#### The task
I need each line of the entries below that includes the string "stem".

Items from a data source
⟨

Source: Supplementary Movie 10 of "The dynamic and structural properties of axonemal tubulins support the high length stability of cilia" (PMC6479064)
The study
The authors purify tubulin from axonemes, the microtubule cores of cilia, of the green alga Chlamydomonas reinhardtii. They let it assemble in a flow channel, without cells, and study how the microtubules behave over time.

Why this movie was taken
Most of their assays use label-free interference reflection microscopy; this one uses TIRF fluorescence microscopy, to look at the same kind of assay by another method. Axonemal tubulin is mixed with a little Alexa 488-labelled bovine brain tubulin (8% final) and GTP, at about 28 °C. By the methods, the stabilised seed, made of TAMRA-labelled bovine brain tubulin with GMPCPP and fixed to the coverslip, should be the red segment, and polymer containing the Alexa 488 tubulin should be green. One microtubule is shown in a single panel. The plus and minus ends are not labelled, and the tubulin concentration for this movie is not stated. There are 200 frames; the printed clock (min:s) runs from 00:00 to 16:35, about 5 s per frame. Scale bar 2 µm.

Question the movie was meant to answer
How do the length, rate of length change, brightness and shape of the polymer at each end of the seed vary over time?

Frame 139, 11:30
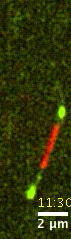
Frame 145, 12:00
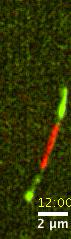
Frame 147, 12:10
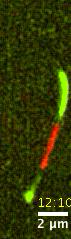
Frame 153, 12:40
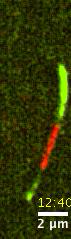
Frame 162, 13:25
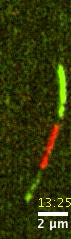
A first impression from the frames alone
Burst of very fast, moving-front growth along and then beyond the path of a thin remnant. Seen: after about a minute of near-constant reach, the bright Alexa 488 polymer goes from about 1.2 to 2.4 µm beyond the seed between 11:50 and 12:00 and to about 3.6 µm by 12:10. It then slows to about 2 µm/min and stalls by 12:40. The front advances about 0.6 µm per 5 s frame, near 7 µm/min, against this end's usual 0.5 µm/min. Known: 7 µm/min would be roughly 190 dimers/s for a complete 13-protofilament tube, and tubulin concentration and temperature should not change within seconds. Inference: tubulin probably fills in beside surviving protofilaments, where lateral contacts are available along the whole length, so the visible rate is a filling rate and not ordinary tip elongation. The tip also passes the last detectable reach of the remnant, so either a longer unseen remnant existed or a sheet elongates unusually fast. A stepwise front does not look like end-joining of a preassembled polymer, which would appear in one frame. Progressive settling of a lifted lattice onto the surface remains possible.

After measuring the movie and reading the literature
Fast microtubule regrowth along a leftover strand
After most of one microtubule end had faded to a thin curled strand, a bright new end swept outward along that strand about 25 times faster than its earlier growth and ran about 1 µm past the strand's visible tip; the paper already reports such fast growth and proposes that leftover protofilaments act as a template.

What could not be tested comes first: no colour swap shows that the burst stretch is new tubulin, no height measurement shows where the strand's outer part lay, and clipping and bleaching prevent a protofilament count. The mechanism is therefore inferred.

The burst itself is real, in one microtubule. Its upper end grew to about 2 µm over six minutes (about 0.28 µm/min), then faded to a dim strand with a sideways curl, while a bright stub of about 1.2 µm was rebuilt next to the seed. Within four 5-second steps the bright tip moved from 1.22 to 3.57 µm, at 6.4-7.6 µm/min, slowed for two frames and stopped near 4.0 µm. The edge stayed sharp and the filament did not appear all at once. There are no duplicate frames.

The inner half of the run follows the strand. Averaging frames 86-143 shows nothing beyond about 2.8 µm, so the front passes the visible strand by roughly 1 µm without slowing. In the last 25 seconds before the burst the strand's tip is near noise and one block farther out is marginally above it, so its final reach is uncertain.

Other movies help only in part. Abrupt extension or fast regrowth occurs in 4 of 4 axonemal movies opened, which were chosen by title, and not in the one bovine filament measured. A dim strand under the burst path is clear in 2 of 5 axonemal events (movies 10 and 5). In 3 of 3 cases with a visible strand the bright polymer ends beyond it. In two of those, Movie 9 and the last micron of Movie 5, the outer part looks partly like something landing: in Movie 9 a separate fleck appears ahead and joins two frames later. An interference bright-spot test for raised polymer gave mixed results across Movies 2-5.

My reading, at about 50%, is rapid filling beside a surviving sheet, part of it raised out of the TIRF field. Settling of lattice already built (about 28%) is a serious rival; movie 10's sharp, stepwise front fits it less well. The 190 dimers per second argument is weaker than it looks, since the paper's fluctuation analysis implies a larger gross arrival rate.

The main point is not new. The source paper titles this movie 'Fast growth phase', describes fast growth after catastrophe and along dim tips, and proposes templating by stable protofilaments. Left over are a speed and an overshoot from one event. Simultaneous TIRF and interference imaging at one frame per second, with a colour swap, would decide between filling and settling.

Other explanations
1. Settling of already built lattice from above the TIRF field (about 28%, raised). For: in Movie 9 a separate fleck appears ahead of the end (frame 174), both ends are bright with a dim middle (175), then the piece is complete (176), which is not a single tip front; Movie 5's last ~1 µm. Against, in movie 10: sharp front at near-constant speed over four frames, no fleck ahead, and an in-plane dim strand; at 0.28 µm/min 2.7 µm would need about 10 min, longer than the 4-5 min since the fade, unless raised growth was itself fast. Not excluded.
2. Fast tip growth of a sheet with no template over the last ~1 µm (about 12%). For: nothing clearly detected there and no speed change. Against: unusual rate (paper mean 0.15 µm/min), and Movies 5 and 9 show raised or curled structure in similar places.
3. End-joining of a preassembled polymer (about 7%; Movie 9's fleck allows it there). Against in movie 10: four successive steps, no arriving polymer seen.
4. Display, drift or frame-loss artefact (about 3%). Against: seed fixed, clock regular, no duplicates; clipping affects brightness far more than tip position.
The arithmetic of 190 dimers/s for 13 protofilaments is right but does not rule out tip growth: the paper's fluctuation analysis gives a plus-end arrival rate of about 348/s, though its authors offer templated growth as an alternative reading of that number.

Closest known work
PMC6479064 (source paper, opened): same phenomenon, same movie, same explanation. Left over: a measured speed and the ~1 µm overshoot, from one event. PMC12228683 (opened, keyword passages only): MAP6d1 recruits tubulin onto an A-tubule lattice to make doublets; lateral addition on an existing lattice as here, but protein-dependent and not a tip burst. PMC9064298 (abstract opening only, not opened): larger IRM growth fluctuations with GTPase, linked to GDP on the elongating end. PMC7387542 (abstract opening only, not opened): growth by bent GTP-tubulin adding at curving protofilament tips.

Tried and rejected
Longer remnant: averaging up to 58 frames along the later path found none beyond about 2.8 µm; the 139-143 block is marginal. A faint fleck near row 15 is present from frames 1-20, so it is not the remnant's end. Duplicate frames: none. One-frame end-joining: rejected for movie 10 by the stepwise advance. Lattice amplitude: first script failed, replaced, rough because of clipping. IRM bright-spot test for raised polymer: mixed, not relied on. The IRM bright-threshold tracker gave spurious jumps and was set aside. Movie 9 reach is a straight-line distance and includes a separate fleck, so it is not a tip speed.

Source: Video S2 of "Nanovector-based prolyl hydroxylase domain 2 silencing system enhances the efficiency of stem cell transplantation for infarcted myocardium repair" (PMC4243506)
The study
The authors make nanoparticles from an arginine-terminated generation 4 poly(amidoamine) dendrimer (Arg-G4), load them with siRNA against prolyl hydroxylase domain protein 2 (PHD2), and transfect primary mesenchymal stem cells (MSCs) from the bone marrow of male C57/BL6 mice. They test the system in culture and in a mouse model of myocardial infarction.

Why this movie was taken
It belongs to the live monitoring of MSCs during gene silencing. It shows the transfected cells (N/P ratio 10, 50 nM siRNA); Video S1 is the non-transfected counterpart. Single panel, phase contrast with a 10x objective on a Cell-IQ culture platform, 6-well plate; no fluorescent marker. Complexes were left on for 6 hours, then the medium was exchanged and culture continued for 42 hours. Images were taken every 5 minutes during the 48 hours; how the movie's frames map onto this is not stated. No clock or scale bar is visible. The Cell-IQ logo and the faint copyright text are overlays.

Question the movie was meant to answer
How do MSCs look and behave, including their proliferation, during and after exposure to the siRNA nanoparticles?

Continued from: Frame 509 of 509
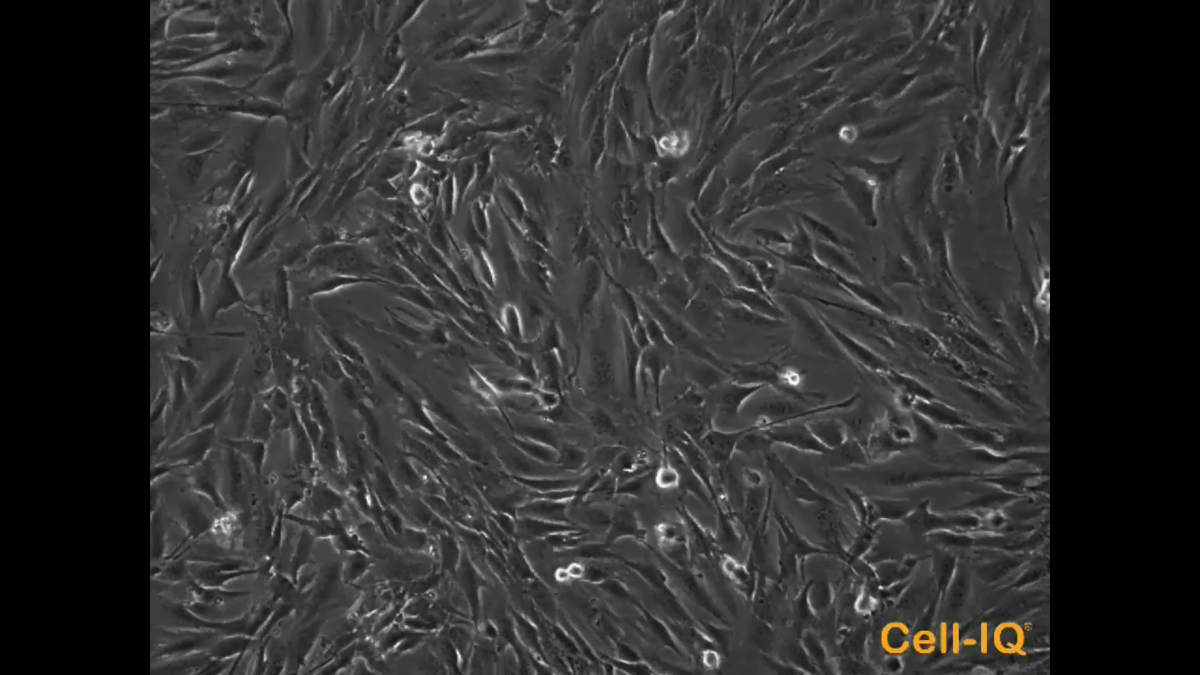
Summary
Bone marrow MSCs grip the substrate, crawl by protrusion and tail retraction, and loosen adhesions to round up for mitosis; daughters then rebuild adhesions and polarity. At frame 1 the cells were subconfluent, spread and spindle-shaped or multipolar. At least ten divisions were visible by frame 65. By frames 131–237 they continued alongside retraction, lobed clumps and round cells that dimmed without respreading, which suggests stress and some death. The area showing cell texture stayed near 43–47% until about frame 180, so new daughters were roughly offset by cells that had retracted or been lost. From frames 237–397, repeated divisions and migration filled bare substrate, and several suspect cells respread. By frames 427–509, crowded spindles formed aligned streams, probably by contact guidance, and a nearly continuous sheet (about 86% textured area), while individual cells still became granular or lobed.

The file holds only 143 distinct images, each repeated for three or four frames. If they span the 48 hours evenly they are about 20 minutes apart; frames 65, 237, 333, 451 and 509 then fall near 6, 22, 31, 42 and 47 hours, and the exposure would be roughly frames 1–65. A cell going from ball to respread daughters in about three images would take about an hour, plausible for mitosis; five minutes per image would make it implausibly fast. The mapping is still an inference.

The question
Transfected MSCs stay mostly adherent, motile and proliferative: complete divisions recur throughout, and the population grows from scattered cells to near confluence, although migration into the field could contribute. If the timing above holds, division continues during exposure, and rounding, retraction and death are most conspicuous afterwards, around frames 131–237, without a population-wide collapse. In the non-transfected movie, textured area rises steadily from about 31% to 50% by frames 172–214 and then follows nearly the same curve to about 86%. The early plateau in the transfected field could therefore reflect a transient cost of transfection, but there is one field of each, they start at different densities, and texture is only a proxy for cell area. Division and death rates remain uncompared, and phase contrast shows neither uptake nor PHD2 knockdown.

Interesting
1. Retracted, lobed cells often recover. A right-hand clump released a migrating cell and then spindles (frames 205–262), a tailed clump gave way to spindles (237–263), and a lobed column released a dividing cell (347–369). Some of this lobing is probably overlapping mitoses rather than blebbing; I am confident of the right-hand case, less so of identities in crowded places. Track single cells with annexin V, a caspase-3/7 reporter and H2B.

2. Very broad cells can divide, not always normally. One completed a two-way division around frames 458–477; another large sphere cleaved into three lobes (369–383), of which two stayed round. Breadth alone therefore does not mean senescence. Mouse MSCs isolated in 20% oxygen are reported to be prone to chromosomal instability (PMC3141734), so polyploidy is plausible without any nanoparticle effect. Confident of the three lobes, not of their DNA content. Image H2B and tubulin, measure DNA content, and score the control.

3. Some rounded cells and daughters fail to respread. A sphere left from a division at frames 37–44 turned granular by frame 83; two right-edge neighbours stayed round and dimmed one after the other (frames 112–180); an upper-left pair was still unspread by 465. Sisters can also respread at different times, so one lingering sphere is not proof of death. Mitotic errors, arrest or poor readhesion could cause this. Compare fates in untreated, empty-dendrimer and scrambled-siRNA cultures, with paxillin and viability markers.

⟩

#### Exercise output
Source: Video S2 of "Nanovector-based prolyl hydroxylase domain 2 silencing system enhances the efficiency of stem cell transplantation for infarcted myocardium repair" (PMC4243506)
The authors make nanoparticles from an arginine-terminated generation 4 poly(amidoamine) dendrimer (Arg-G4), load them with siRNA against prolyl hydroxylase domain protein 2 (PHD2), and transfect primary mesenchymal stem cells (MSCs) from the bone marrow of male C57/BL6 mice. They test the system in culture and in a mouse model of myocardial infarction.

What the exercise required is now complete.